Oxholms Put Presidential Seal on New Arcadia Connection with Florida High School

February 14, 2012 Purnell Cropper

Three months ago, Arcadia announced a new scholarship program to support students of excellence at the Immokalee High School in Florida.  Named in honor of Walter Blankley, husband of Rosemary Deniken Blankley ’57, who has been instrumental in creating the program, the scholarships are awarded to students who participate in the Tutor Corps at the Guadalupe Center.

Earlier this month, President Carl (Tobey) Oxholm III and his wife, Kim, visited Immokalee as part of their first swing through Florida attending the annual alumni reunions. They toured the Guadalupe Center and learned about its academic and leadership development programs, especially the Tutor Corps.

The Tutor Corps has become a national model because of the way that it engages the students, their families and the school, and use the high school students to teach grade school students, serving as role models as they do so. As the Guadalupe Center website notes, “[f]or the past six years, 100% of Tutor Corps students have graduated from high school and were accepted to college. 93% of Corps members have gone on to college and 94% have successfully graduated.”

The Oxholms met the school’s leaders, three of the program’s board members and several Immokalee High School students who are part of the Center’s Tutor Corps, including two who had not only applied to Arcadia but been admitted. A total of seven students have applied—the first ever from this high school—and as of the time of this article, four had been admitted and three were under review.

The Blankley Scholarships will be awarded once all applications have been acted upon. This scholarship includes tuition, fees, room, board and airfare for two round trips between Florida and Philadelphia. It will be awarded to three students in the Tutor Corps program at the Guadalupe Center.

Home to an agricultural market where only “32.8% of residents 25 years and older hold a high school diploma or higher,” Immokalee has historically stunted academic growth for its now college-bound Tutor Corps students, according to the Guadalupe Center’s website. The mission of the Center is to break the cycle of poverty that perpetuates throughout Immokalee by providing educational, social and other support programs and resources to impoverished children and families.

In addition to tutoring elementary school students as part of members of the Tutor Corps, these students have actively participated in student government and community service and many have participated in summer pre-college programs across the United States. One admitted student had just received a statewide award for excellence in service to community from the Miami Dolphins’ charitable foundation, earning herself what President Oxholm called a “huge statewide recognition for herself, her school and the Tutor Corps.”

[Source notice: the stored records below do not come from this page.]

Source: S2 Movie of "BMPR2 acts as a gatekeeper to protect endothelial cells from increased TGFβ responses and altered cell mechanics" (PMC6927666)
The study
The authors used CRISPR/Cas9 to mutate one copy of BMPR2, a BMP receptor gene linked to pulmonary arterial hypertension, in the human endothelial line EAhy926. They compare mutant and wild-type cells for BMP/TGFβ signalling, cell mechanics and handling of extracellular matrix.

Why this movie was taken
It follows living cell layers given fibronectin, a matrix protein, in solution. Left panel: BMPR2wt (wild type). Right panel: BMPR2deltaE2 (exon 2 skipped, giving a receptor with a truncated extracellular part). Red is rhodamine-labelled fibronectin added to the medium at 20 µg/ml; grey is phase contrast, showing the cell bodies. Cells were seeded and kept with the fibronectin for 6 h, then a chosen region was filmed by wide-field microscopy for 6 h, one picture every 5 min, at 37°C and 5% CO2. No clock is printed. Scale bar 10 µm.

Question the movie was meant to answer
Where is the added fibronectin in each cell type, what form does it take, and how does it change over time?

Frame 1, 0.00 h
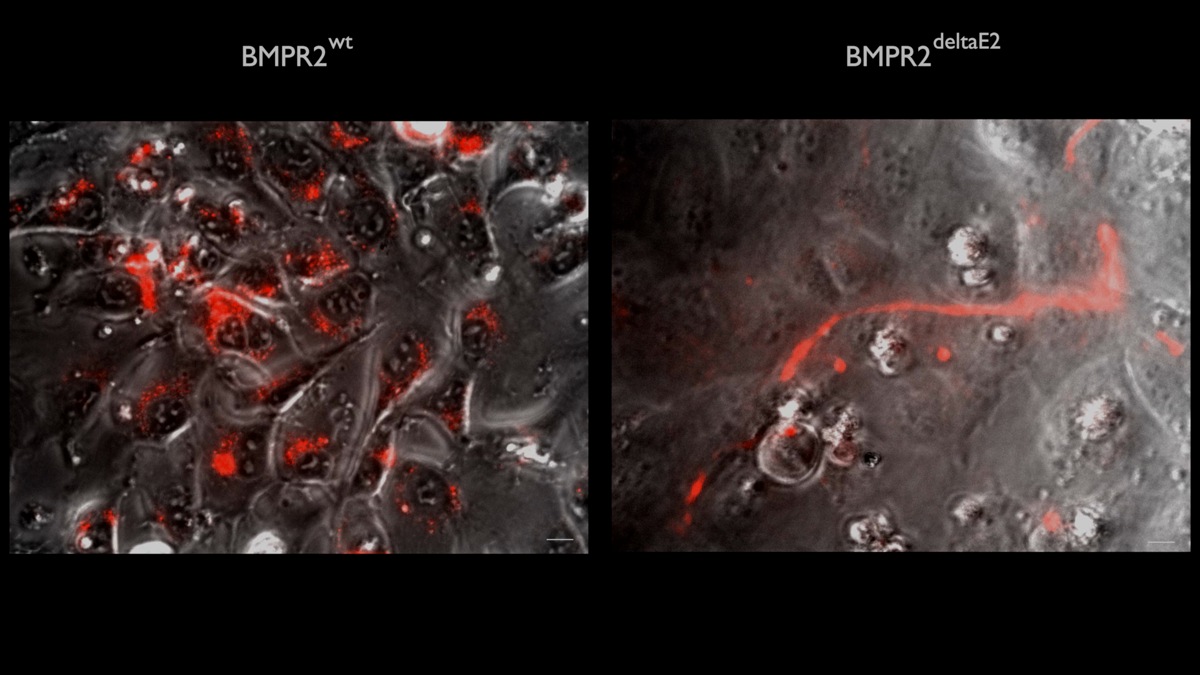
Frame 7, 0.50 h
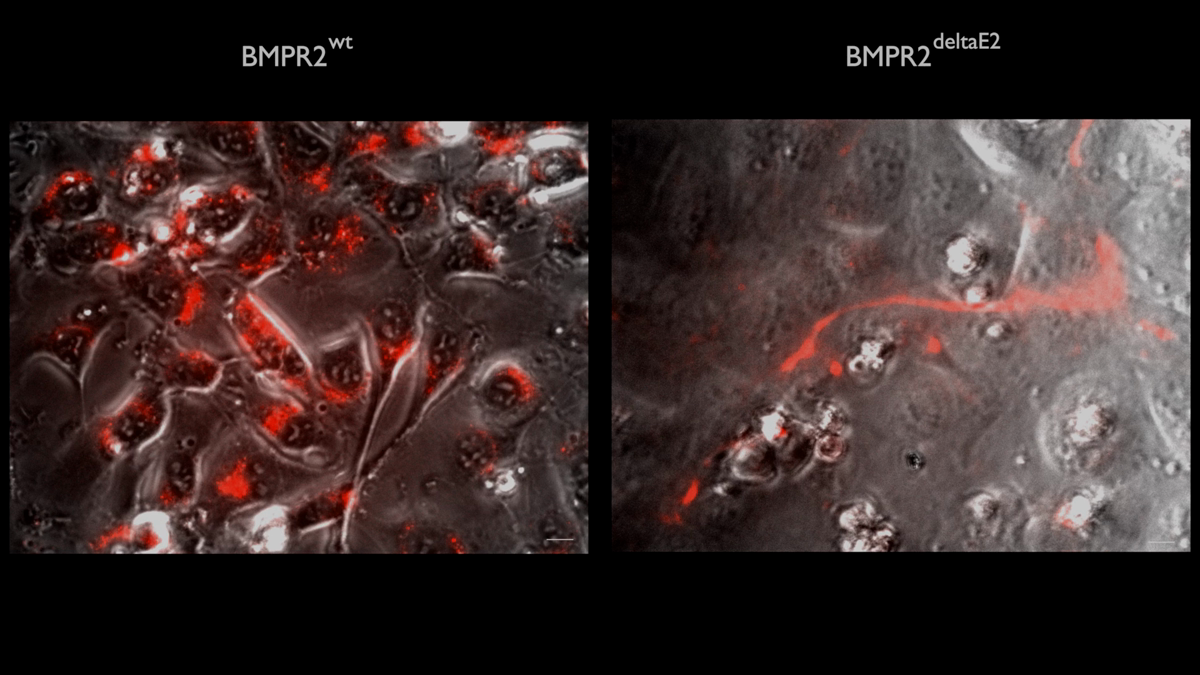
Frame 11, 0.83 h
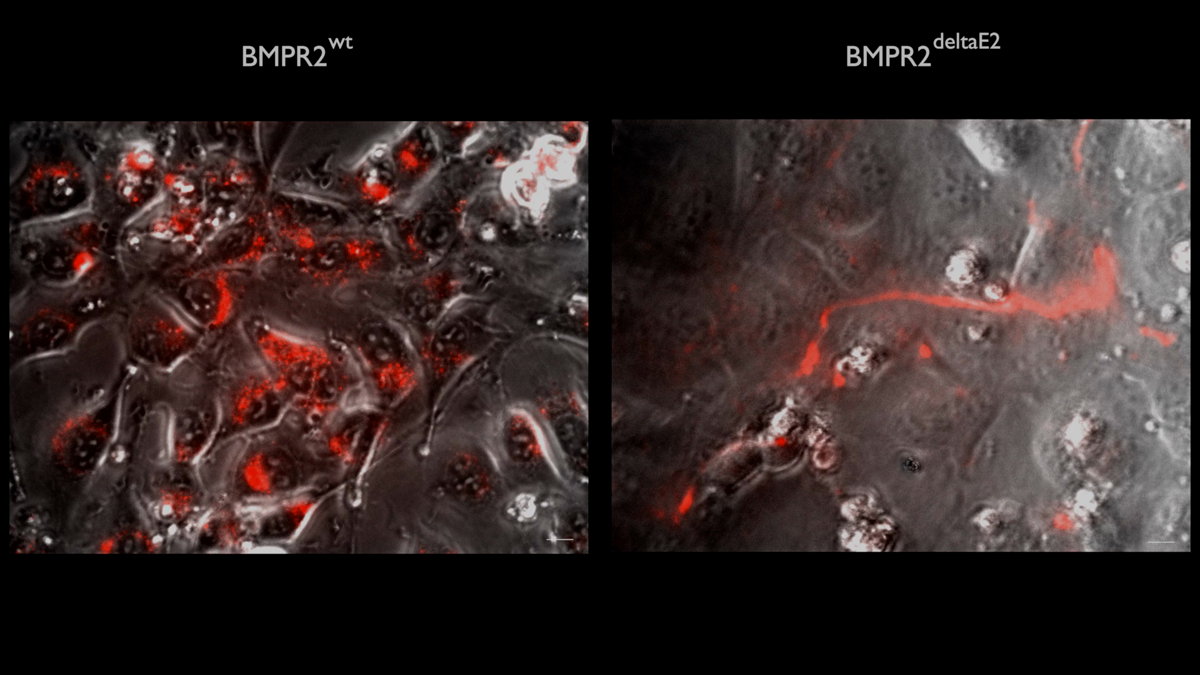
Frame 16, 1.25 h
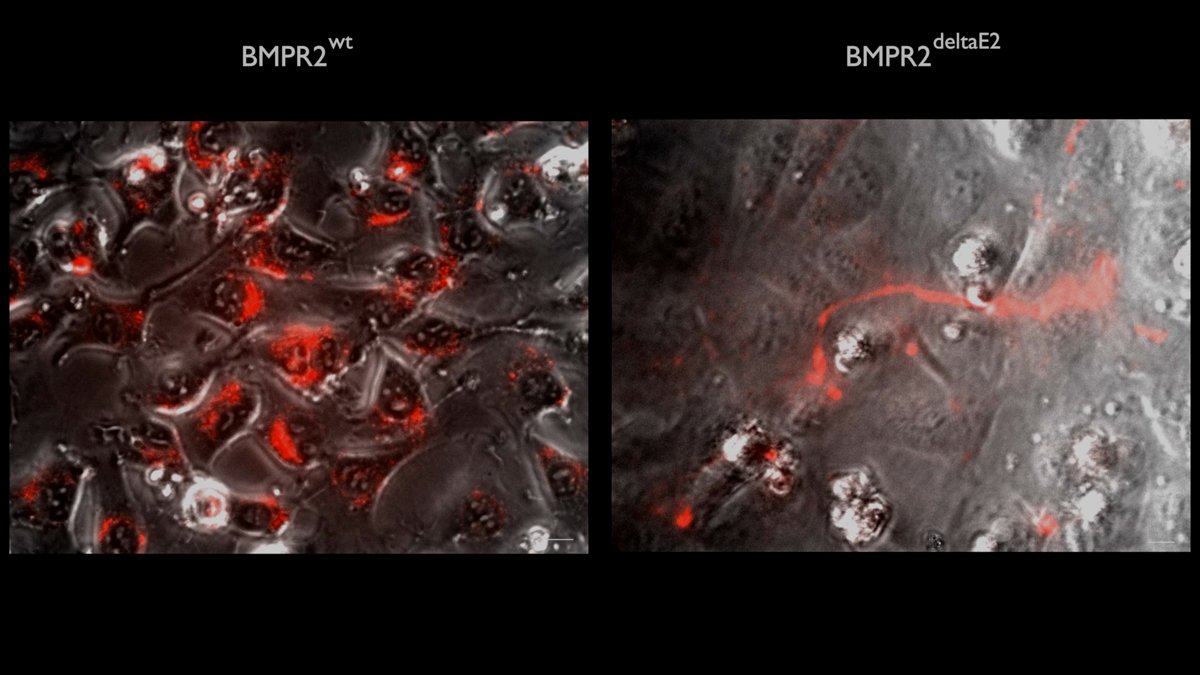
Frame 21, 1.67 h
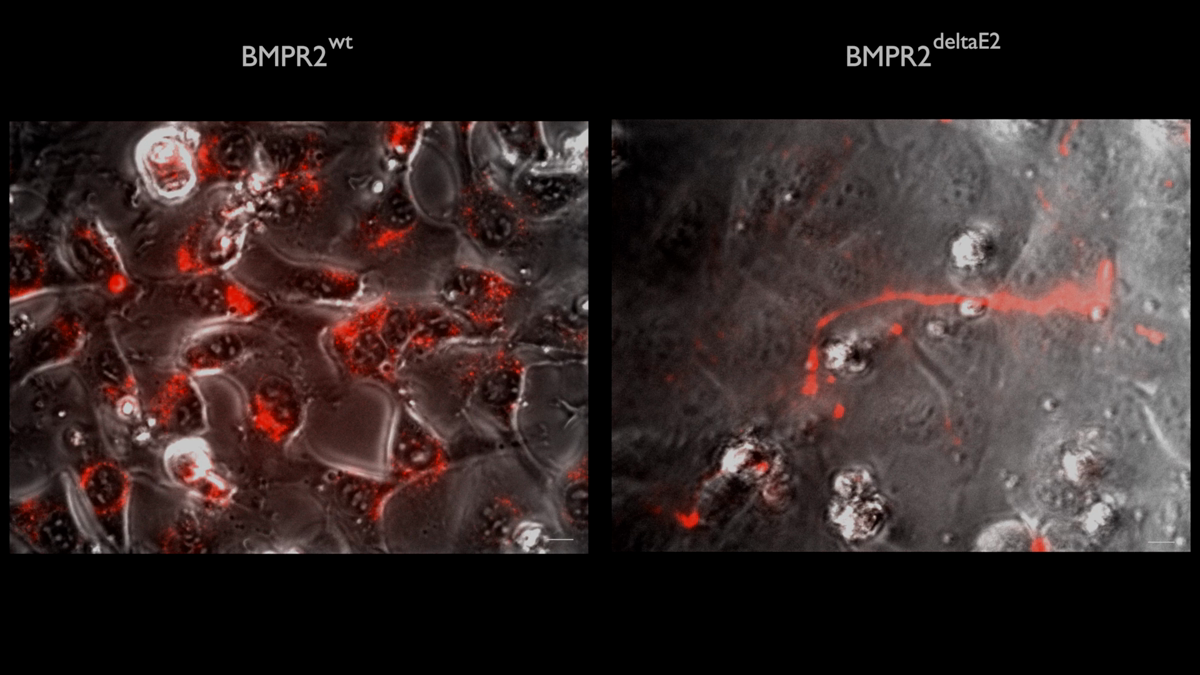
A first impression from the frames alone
The cable's short arm swings slowly in one direction and breaks into beads, so the late 'link' is probably the old arm. Seen: at 0.00 h the short arm leaves the bend angled away from the long arm. By about 1.3-2.0 h it hangs nearly perpendicular to the long arm and already ends in separate spots. From about 3.4 h the beaded row points back under the long arm toward the small deposit. My notes dated the beaded link from about 3.3 h and treated it as a possible new connection, but the earlier spots suggest a pre-existing arm that rotated and fragmented. Inference: cells beneath carry the free end sideways while the bundle thins into beads through tearing, local proteolysis or piecemeal pickup. This would make the mutant matrix an object undergoing breakdown as well as a stable cable. Focus changes and separate deposits passing nearby remain alternatives.

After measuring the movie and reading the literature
The matrix cable's end bead was always separate
At one site in mutant blood-vessel lining cells, a fibronectin cable's short end swings down and partly back, but the row of beads beside it is not the broken end, because its main bead was a separate spot from the first picture and small spots nearby move on their own.

The claim that the arm broke into beads needs three things: beads that start as part of the arm, a lost arm, and a membrane or depth marker. The first two came out against it; the third cannot be tested here. Everything below concerns one cable in one mutant field.

The first reader saw the short arm of a fibronectin cable, on BMPR2deltaE2 endothelial cells, swing in one direction and crumble. The swing is real but reverses. The arm starts about 44° left of straight down, hangs near vertical by about 1.7 h, is still near vertical around 4.5 h, and ends about 28-45° left (noisier mask fit). Its angle with the long cable closes from 139° to about 100° and reopens to about 150-168°. Drift is only a few pixels. What moves the arm was not measured; the cells beneath it are the likely cause.

The bright bead ending the late row, dot A, is already a separate round spot in the first frame, about 20 µm from the arm tip, with only faint haze between. It is followed in 73 of 73 frames. All 12 tracker settings agree, and running time backwards returns to the same dot. In 6 of 72 steps a rival spot was near, two of them while A touched the tip region, so a swap there is unlikely but not excluded. A thick, apparently shorter arm is still present at 6 h.

Three small spots have tracks that can be checked. C moves toward the tip (23 of 23 frames agree both ways, to frame 46). E comes away from it (12 of 12, frames 50-61), and may be C leaving again; after frame 61 its identity is lost. D wanders (21 of 22). A line of beads is thus a passing arrangement. In phase contrast the spots arc around a cell's nuclear region, which suggests, without proving, that they belong to that cell.

Some measurements favour shedding. Arm label relative to the long cable falls from 0.41 to 0.28 before reading 0.34, faint haze links the spots at frames 41-54, and B resolves just after contact. Focus change and a fixed window weaken these.

The paper says wild-type cells take up fibronectin in vesicles while mutants remodel fibrils outside cells. Fig 6A stills already show dots beside mutant fibres, as S7 does for fibrillin. No other movie opened is a time-lapse. Fibrils moved by cells and endothelial turnover by endocytosis are established. What remains new is small: spots can be followed moving beside a cable end at this one site.

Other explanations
Original arm rotated and broke into the beads (first reader): about 7%. Against: the end bead predates the swing; a thick arm remains; C moves the wrong way; the swing reverses. For: arm signal falls at 2.5-3.4 h, and the fitted arm is shorter.
Small pieces pulled from the tip (not dot A): about 25%, compatible with the best explanation. For: B resolves just after contact at frames 13-18; E comes away from the tip. Against: E may simply be C, which arrived from outside the tip.
Focus or display change revealing small spots: about 30% for their sudden appearance; the mutant-panel difference jumps to 26.9 at frames 24-25, one frame after C is first seen. About 5% for A's identity.
Identity swap of A during contact (frames 16-17): about 5%; all 12 settings agree, but a merge could fool them all.
New bridge being assembled: about 5%; contrast is back to about zero in frames 55-73.
Stage drift: excluded at this scale.

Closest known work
Nearest opened: PMC6759523 (opened by passages), osteoblast collagen live imaging; it reviews fibronectin and collagen fibrils being moved, stretched and distorted by neighbouring cells, and cites snapping and recoil of fibronectin fibrils (those originals not opened). Same: fibril displacement in live culture. Differs: cell type, no BMPR2.
PMC5122980 (opened by passages): endothelial fibronectin is continuously turned over by cleavage and integrin-mediated endocytosis of fragments. Same: vesicular and fibrillar fibronectin in endothelial cells. Differs: no BMPR2; no spots followed beside a cable end in the passages read.
PMC6927666 (source, opened): same movie; motion of single spots not discussed in the passages read.
PMC11711618: abstract only.
Left as new: only that, at one site in one BMPR2deltaE2 field, individual fibronectin spots can be followed moving near a cable end.

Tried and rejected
First dot tracker hopped from A to B at frame 17; replaced by a finer spot filter, checked against the montage, then by backward runs and 12 settings. C's first track hopped to A at frame 29; fixed by excluding A. Backward tests then failed for C's last step and for E after frame 61, so my earlier statement that E reaches A is withdrawn. Two-segment arm angles captured by dots (e.g. frames 11-20, 23-25, 61-64) are not used. The row-ridge angle lost the arm at frames 27-34, 65-67 and 72-73; not relied on. Fixed-window arm label cannot separate loss from movement. Bridge contrast is confounded at frames 25-30 by a bead on the line. Wild-type and mutant spot speeds were not compared statistically: one field each.

After school, she tutored five-year-old students, which ignited her passion for education and her excitement for Arcadia University.

According to the Tutor Corps Program website, “for over seven years, the Guadalupe Center’s Tutor Corps Program has been helping Immokalee high school students prepare for and enter colleges and universities all over the country. Tutor Corps is successful because of countless volunteers who, like the Blankleys, invest time, energy, and resources in the belief that education is the great equalizer that opens the doors of opportunity for all.”